En el otro extremo se encuentran aquellas posiciones que critican la baja participación y representación de estudiantes y profesores en los órganos colegiados de gobierno. Una variante importante de esta posición es la crítica a las Juntas de Gobierno como órganos cerrados, oligárquicos y opacos, que toman decisiones con poca o nula participación de la enorme mayoría de los universitarios. Para estas posiciones, la reducción de las atribuciones y facultades de los órganos unipersonales o semi-colegiados (como las Juntas de Gobierno), significa el incremento de las facultades y atribuciones de los órganos colegiados amplios (Consejos Universitarios). Aquí, la lógica del bien público está en el centro de los reclamos participativos.

Para unos, el criterio maestro de un buen gobierno universitario es la economía de recursos, la eficiencia y los resultados institucionales. Para otros, son los criterios de representatividad y participación de estudiantes y profesores los que determinan el perfil de un buen gobierno de la universidad. Para unos, lo primero que debe asegurarse es la calidad de la gestión de la universidad a través de la mejora en los esquemas de gobernanza universitaria; para otros, asegurar la gobernabilidad universitaria, con reformas al “régimen político” universitario. Entre estas posiciones existen por supuesto matices, diferencias, énfasis distintos sobre aspectos específicos.

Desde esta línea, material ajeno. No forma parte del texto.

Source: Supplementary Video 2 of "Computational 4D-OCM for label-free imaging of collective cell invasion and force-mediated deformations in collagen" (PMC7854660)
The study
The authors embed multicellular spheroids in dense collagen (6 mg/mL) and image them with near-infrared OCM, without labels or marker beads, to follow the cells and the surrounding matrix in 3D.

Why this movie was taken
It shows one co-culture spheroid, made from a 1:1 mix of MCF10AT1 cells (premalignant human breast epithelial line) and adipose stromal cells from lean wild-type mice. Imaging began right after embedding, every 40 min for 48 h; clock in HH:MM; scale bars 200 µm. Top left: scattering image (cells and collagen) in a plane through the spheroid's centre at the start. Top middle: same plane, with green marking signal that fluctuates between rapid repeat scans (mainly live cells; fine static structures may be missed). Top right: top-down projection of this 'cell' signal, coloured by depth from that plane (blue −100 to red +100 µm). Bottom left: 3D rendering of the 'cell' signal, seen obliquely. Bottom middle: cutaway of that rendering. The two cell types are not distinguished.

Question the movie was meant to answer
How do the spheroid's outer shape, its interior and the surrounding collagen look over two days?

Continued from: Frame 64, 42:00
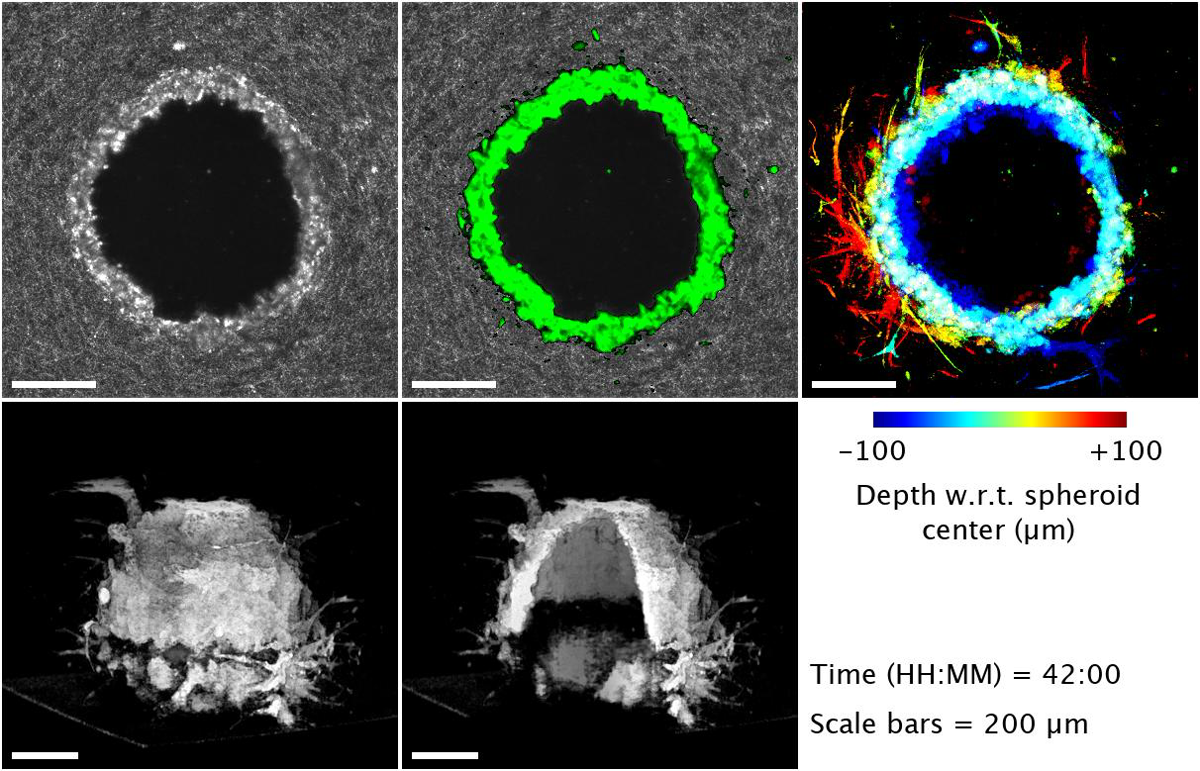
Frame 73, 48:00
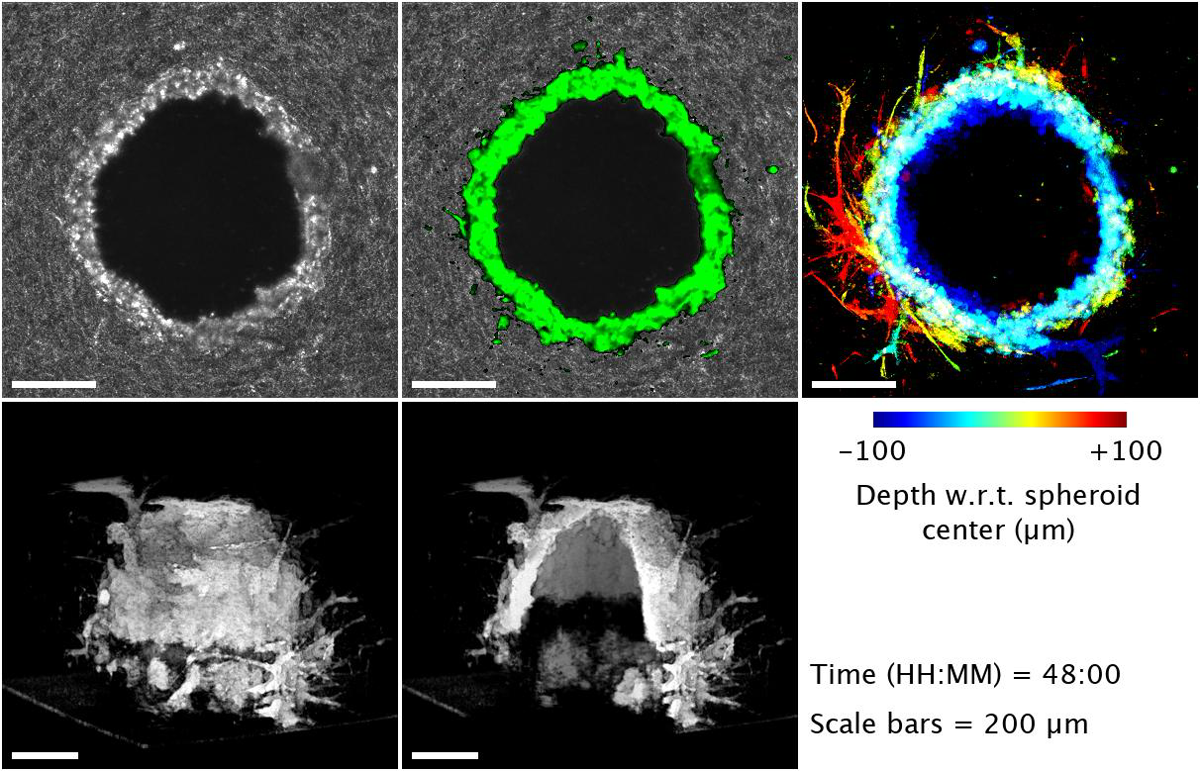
The spheroid ends as a living shell around an empty central region, with change now mostly in the wall, the last of the core and the escaping cells. The shell's outer width grows only about 1%, supporting collagen anchorage. On one flank the wall's live-cell signal weakens further in a slowly spreading patch, where scattering is smooth and grey. The cells there may be less active, dying or differently packed, but shading by overlying tissue could look similar, and the gel just outside is slightly dim too. The last core mass keeps shrinking in the cutaway, to a small patchy remnant beside the deeper flank, so merging with the wall, departure through it or cell loss are all possible.

On the deeper flank, strands merge into thicker, longer branches, probably because stromal cells elongate and follow shared tracks. An elongated cell enters the central plane at about 44:00, first extends away from the shell, then turns and travels roughly tangentially, perhaps guided by fibres running around the shell. Bright streaks lie against it and appear in other spots near escaped cells, as if cells gather fibres locally.

The collagen keeps a faint circumferential texture and shows no radial bundles. Its fibres have nonetheless been drawn inward by several micrometres over two days, while the margin advanced about 60 µm outward. The shell therefore widened mainly by cells entering the gel, not by pushing it aside.

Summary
Cohesion between cells competes with their attachment to collagen. The spheroid starts as a compact ball about 500 µm wide (00:00). Gaps open in its outer region from about 02:00 and fuse into crescents by 12:00. Between 14:40 and 24:00 the inner cells round up and lose most of their strands to the shell, probably because cadherin adhesion and actomyosin tension overcome those links. The living core then leaves the central plane, mostly between 28:00 and 36:00, and is gone from the projected depth range by about 41:20. Its deeper remainder shrinks and retreats toward the more invaded flank until 48:00. It may be pulled, merge into the wall, disperse, pass out of reach or partly die; settling cannot be assumed, because the direction of gravity is not given.

The shell widens by about 18% by 24:00 and only about 6% more by 48:00, while enclosing a cavity nearly 500 µm across. Anchorage to the gel probably holds it open. The gel is not pushed outward: its fibres creep a few micrometres inward while the margin advances about 60 µm, so cells enter the collagen as they pull weakly on it. Meanwhile spikes appear by 06:00, separate spindle cells by 12:00 and dense branching strands by 36:00 to 48:00. These are probably adipose stromal cells using integrins, contractility and proteases to cross the collagen.

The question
The movie answers the question partly: clearly for shape and interior, less fully for collagen. The outer shape changes from a nearly smooth ball to a wider, rough-edged body with strands and single cells in the gel, densest on the deeper flank (00:00, 12:00, 36:00, 48:00). The interior changes from solid to cavitated, then to core plus shell, then to a hollow shell at the central plane (12:00, 24:00, 36:00). The core is first displaced alive; its later dwindling is unexplained. Central-plane collagen keeps a fine, faintly circumferential texture without radial bundles throughout. It moves inward, strongest near the margin in the first day, as traction would cause, and evenly at all distances later, when overall gel shrinkage could contribute. Small bright streaks near escaped cells after about 24:00 hint at local fibre gathering. Collagen is shown only in that plane, while most strands lie elsewhere, so remodelling around invading cells remains largely unresolved.

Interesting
1. The spheroid separates into a cohesive core and an anchored shell. This could reflect sorting, with epithelial cells inside and stromal cells gripping collagen, or tension between similar mixtures. The separation is clear; its cause is not. Label each cell type, compare single-type spheroids, and block cadherin, integrin or myosin; dye entry and ion-transport inhibitors would test fluid secretion.

2. Invasion is densest on the deeper flank, toward which the core retreats. Endometrial stromal spheroids on collagen also migrated directionally and then left a circular matrix defect ringed by cells, although stromal-epithelial co-cultures did not (PMC7892880). Core cells feeding the invasion, pulling strands, core-derived signals or local gel differences could explain it here. The asymmetry is fairly clear, but causation is a guess from one spheroid. Label and track core cells, invert some samples after embedding, repeat many times and cut the strands by laser.

3. A wall stretch that scattered weakly from the start loses more live-cell signal after about 28:00 and looks smooth and grey by 48:00. It could mark dying, quiet or differently packed cells, or shading. Confidence is low. Add viability and caspase dyes, then section and stain the same region.

Numerosos dilemas y tensiones están presentes en la discusión sobre el mejor gobierno de la universidad. Están también los fantasmas de la ingobernabilidad y de la ineficacia burocrática, los relatos de los intereses externos, las amenazas de las ambiciones políticas de unos u otros. Pero (casi) nadie parece poner en duda, hasta ahora, el principio de colegialidad. Lo que se discute son los límites, alcances y atribuciones del gobierno colegiado. Tampoco existe nada parecido a un gobierno ideal universitario, una suerte de “poliarquía” universitaria, con máximos de participación y representación combinada con máximos de efectividad institucional. Lo que tenemos son experiencias más o menos exitosas o más o menos fallidas de gobierno universitario.

Quizá la mejor manera de organizar una discusión al respecto sea la de fortalecer un gobierno colegiado que garantice umbrales razonables de gobernabilidad (gestión del conflicto) y grados aceptables de gobernanza (gestión e implementación de los cambios). Pero la otra operación intelectual, analítica y política es diferenciar con claridad los ámbitos de la vida académica y la vida administrativa de la universidad, reconociendo la autonomía relativa de ambos espacios decisionales y de sus peculiares complejidades. Quizá ahí se encuentre la fórmula adecuada para sostener la máxima colegialidad académica con la máxima efectividad de la vida administrativa. Por la vía de los hechos, durante los últimos años ha ocurrido que bajo la idea de los “regímenes de calidad” se han erosionado las bases de la colegialidad académica universitaria. Es momento de revisar esa experiencia para pensar de otra manera el gobierno de la universidad, identificando las pinzas, tuercas y tornillos indispensables para que funcione mejor la maquinaria gubernativa universitaria.